Data should be in the proper JSON format with sheets as outer dimensions (similar to spreadsheets in Infogram), followed by rows and columns.
[[["Index of Happiness","09:00","10:00","11:00","12:00","13:00"],["Eden",794,404,301,563,406],["Shambhala",470,940,142,575,294],["Avalon",332,914,860,616,741],["Camelot",351,686,720,447,467],["El Dorado",863,353,612,872,533],["Atlantis",382,882,240,320,420]]]

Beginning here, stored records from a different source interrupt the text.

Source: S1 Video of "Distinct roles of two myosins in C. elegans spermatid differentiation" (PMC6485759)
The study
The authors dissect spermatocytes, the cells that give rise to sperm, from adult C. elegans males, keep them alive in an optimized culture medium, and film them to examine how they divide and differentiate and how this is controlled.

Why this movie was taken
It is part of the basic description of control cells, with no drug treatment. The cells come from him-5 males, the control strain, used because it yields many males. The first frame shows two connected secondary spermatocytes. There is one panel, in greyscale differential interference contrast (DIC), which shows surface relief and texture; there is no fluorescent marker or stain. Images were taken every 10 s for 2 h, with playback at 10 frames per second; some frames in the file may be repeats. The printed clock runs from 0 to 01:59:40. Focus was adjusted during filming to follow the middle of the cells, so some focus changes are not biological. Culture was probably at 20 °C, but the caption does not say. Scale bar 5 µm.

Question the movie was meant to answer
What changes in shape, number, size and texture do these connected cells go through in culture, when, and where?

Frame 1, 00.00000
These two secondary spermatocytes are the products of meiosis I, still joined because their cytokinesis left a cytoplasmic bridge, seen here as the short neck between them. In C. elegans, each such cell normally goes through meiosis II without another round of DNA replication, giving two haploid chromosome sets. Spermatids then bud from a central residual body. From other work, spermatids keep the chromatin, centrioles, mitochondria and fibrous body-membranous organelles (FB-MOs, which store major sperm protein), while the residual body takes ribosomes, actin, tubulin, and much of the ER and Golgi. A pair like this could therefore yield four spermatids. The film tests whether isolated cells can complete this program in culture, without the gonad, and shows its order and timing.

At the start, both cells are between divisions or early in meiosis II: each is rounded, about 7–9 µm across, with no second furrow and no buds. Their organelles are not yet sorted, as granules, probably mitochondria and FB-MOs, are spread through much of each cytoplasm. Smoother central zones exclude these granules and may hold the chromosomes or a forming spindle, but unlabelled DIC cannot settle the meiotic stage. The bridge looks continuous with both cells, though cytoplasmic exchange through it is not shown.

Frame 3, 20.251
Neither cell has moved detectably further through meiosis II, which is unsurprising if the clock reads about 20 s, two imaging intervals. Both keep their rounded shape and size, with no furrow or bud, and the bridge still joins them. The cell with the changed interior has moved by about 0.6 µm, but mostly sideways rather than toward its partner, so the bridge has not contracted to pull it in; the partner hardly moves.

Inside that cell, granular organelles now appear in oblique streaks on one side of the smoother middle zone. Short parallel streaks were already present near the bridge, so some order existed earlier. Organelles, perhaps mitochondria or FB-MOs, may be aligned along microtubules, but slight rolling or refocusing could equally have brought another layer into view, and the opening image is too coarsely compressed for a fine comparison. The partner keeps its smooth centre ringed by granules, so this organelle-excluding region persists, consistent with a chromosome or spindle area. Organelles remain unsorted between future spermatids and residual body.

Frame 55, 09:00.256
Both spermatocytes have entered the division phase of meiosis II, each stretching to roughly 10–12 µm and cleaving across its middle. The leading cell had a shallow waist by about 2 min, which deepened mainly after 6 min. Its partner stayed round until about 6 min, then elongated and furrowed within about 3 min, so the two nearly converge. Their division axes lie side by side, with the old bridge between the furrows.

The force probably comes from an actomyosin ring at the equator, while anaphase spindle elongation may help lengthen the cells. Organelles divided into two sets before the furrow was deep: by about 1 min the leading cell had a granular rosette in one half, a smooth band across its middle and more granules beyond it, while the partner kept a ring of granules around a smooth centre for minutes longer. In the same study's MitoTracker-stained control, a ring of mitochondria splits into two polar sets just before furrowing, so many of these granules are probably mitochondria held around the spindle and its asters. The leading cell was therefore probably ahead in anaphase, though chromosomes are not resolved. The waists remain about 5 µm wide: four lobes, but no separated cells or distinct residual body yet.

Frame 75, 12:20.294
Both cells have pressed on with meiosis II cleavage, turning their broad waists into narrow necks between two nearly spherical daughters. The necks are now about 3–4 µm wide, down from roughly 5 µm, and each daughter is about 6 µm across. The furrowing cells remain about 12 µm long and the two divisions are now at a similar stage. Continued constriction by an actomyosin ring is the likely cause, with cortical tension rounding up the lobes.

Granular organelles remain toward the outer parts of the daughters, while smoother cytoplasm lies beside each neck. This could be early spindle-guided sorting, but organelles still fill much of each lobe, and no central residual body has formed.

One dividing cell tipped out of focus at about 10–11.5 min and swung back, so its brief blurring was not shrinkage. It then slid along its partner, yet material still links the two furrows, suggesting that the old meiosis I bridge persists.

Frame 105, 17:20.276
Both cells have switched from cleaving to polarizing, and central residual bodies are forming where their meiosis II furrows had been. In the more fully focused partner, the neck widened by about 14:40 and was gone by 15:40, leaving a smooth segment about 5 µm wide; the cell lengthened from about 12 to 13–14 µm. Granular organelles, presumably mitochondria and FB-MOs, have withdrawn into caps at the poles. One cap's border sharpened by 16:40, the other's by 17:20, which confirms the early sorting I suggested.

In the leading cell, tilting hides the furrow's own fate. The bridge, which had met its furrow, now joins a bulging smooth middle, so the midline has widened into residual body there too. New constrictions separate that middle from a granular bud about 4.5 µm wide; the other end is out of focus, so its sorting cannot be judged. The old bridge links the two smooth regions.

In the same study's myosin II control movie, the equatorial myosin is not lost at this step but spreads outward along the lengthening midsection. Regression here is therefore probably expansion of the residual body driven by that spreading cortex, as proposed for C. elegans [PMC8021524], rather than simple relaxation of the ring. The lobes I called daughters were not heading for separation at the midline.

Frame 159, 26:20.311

Here is the API link which returns JUST data, without other meta information (snapshot created date, etc). You will have to use this in Infogram tool when prompted “Enter JSON feed URL” (replace challenge with your ID):
https://api.dataplatform.lt/snapshots/latest/json/?challenge_id=459
You can inspect results here. Here is example which would produce data in required format in data platform
import requests
import json
def get_last_snapshot(challenge_id):
api_url = 'https://data-platform-backend-4ddpl.ondigitalocean.app/snapshots/latest/?challenge_id=%d' % challenge_id
response = requests.get(api_url)
data = response.json()
return data.get('json_data', [])
payroll_data = get_last_snapshot(237)
location = 'Vilnius'
payroll_data = list(filter(lambda p: p.get('location') == location and p.get('salary') == 'Bruto' and p.get('company_status') == 'With', payroll_data))
payroll_data.sort(key=lambda d: d.get('date'))
results = []
results.append(['Data', 'Alga'])
for item in payroll_data:
results.append([item.get('date'), item.get('value')])
combined_results = [results]
print(json.dumps(combined_results))
Debugging
Lost why your pipeline breaks? Add print statement (typically combining with existing program immediately, for example by throwing exception):
Now check intermediate print results shown in output
Another approach to debug is simply use stderr to print intermediate debug output. The pattern is as following:
import sys
print('This is an error message', file=sys.stderr)
# Output:
# This is an error message
Tip: data platform will only read sys.stdout as an output. You can use this as afeature: if you need to have some print statements (for example, statistics of each step in pipeline), you can route them to stderr.
Index and crawling pipelines
For use cases like listing portals, e-commerce (eshops), typical pattern is having very many pages in the system. Write one pipeline which crawls entire website and produces urls, while other populates data using those urls.
In a lot of cases even in indexing stage, you can find most of required information, so it would be faster. Furthermore, this will require less load on target website and decrease chance of being blocked.
Tip: please refer to section how to reuse data from another pipeline in our plaform.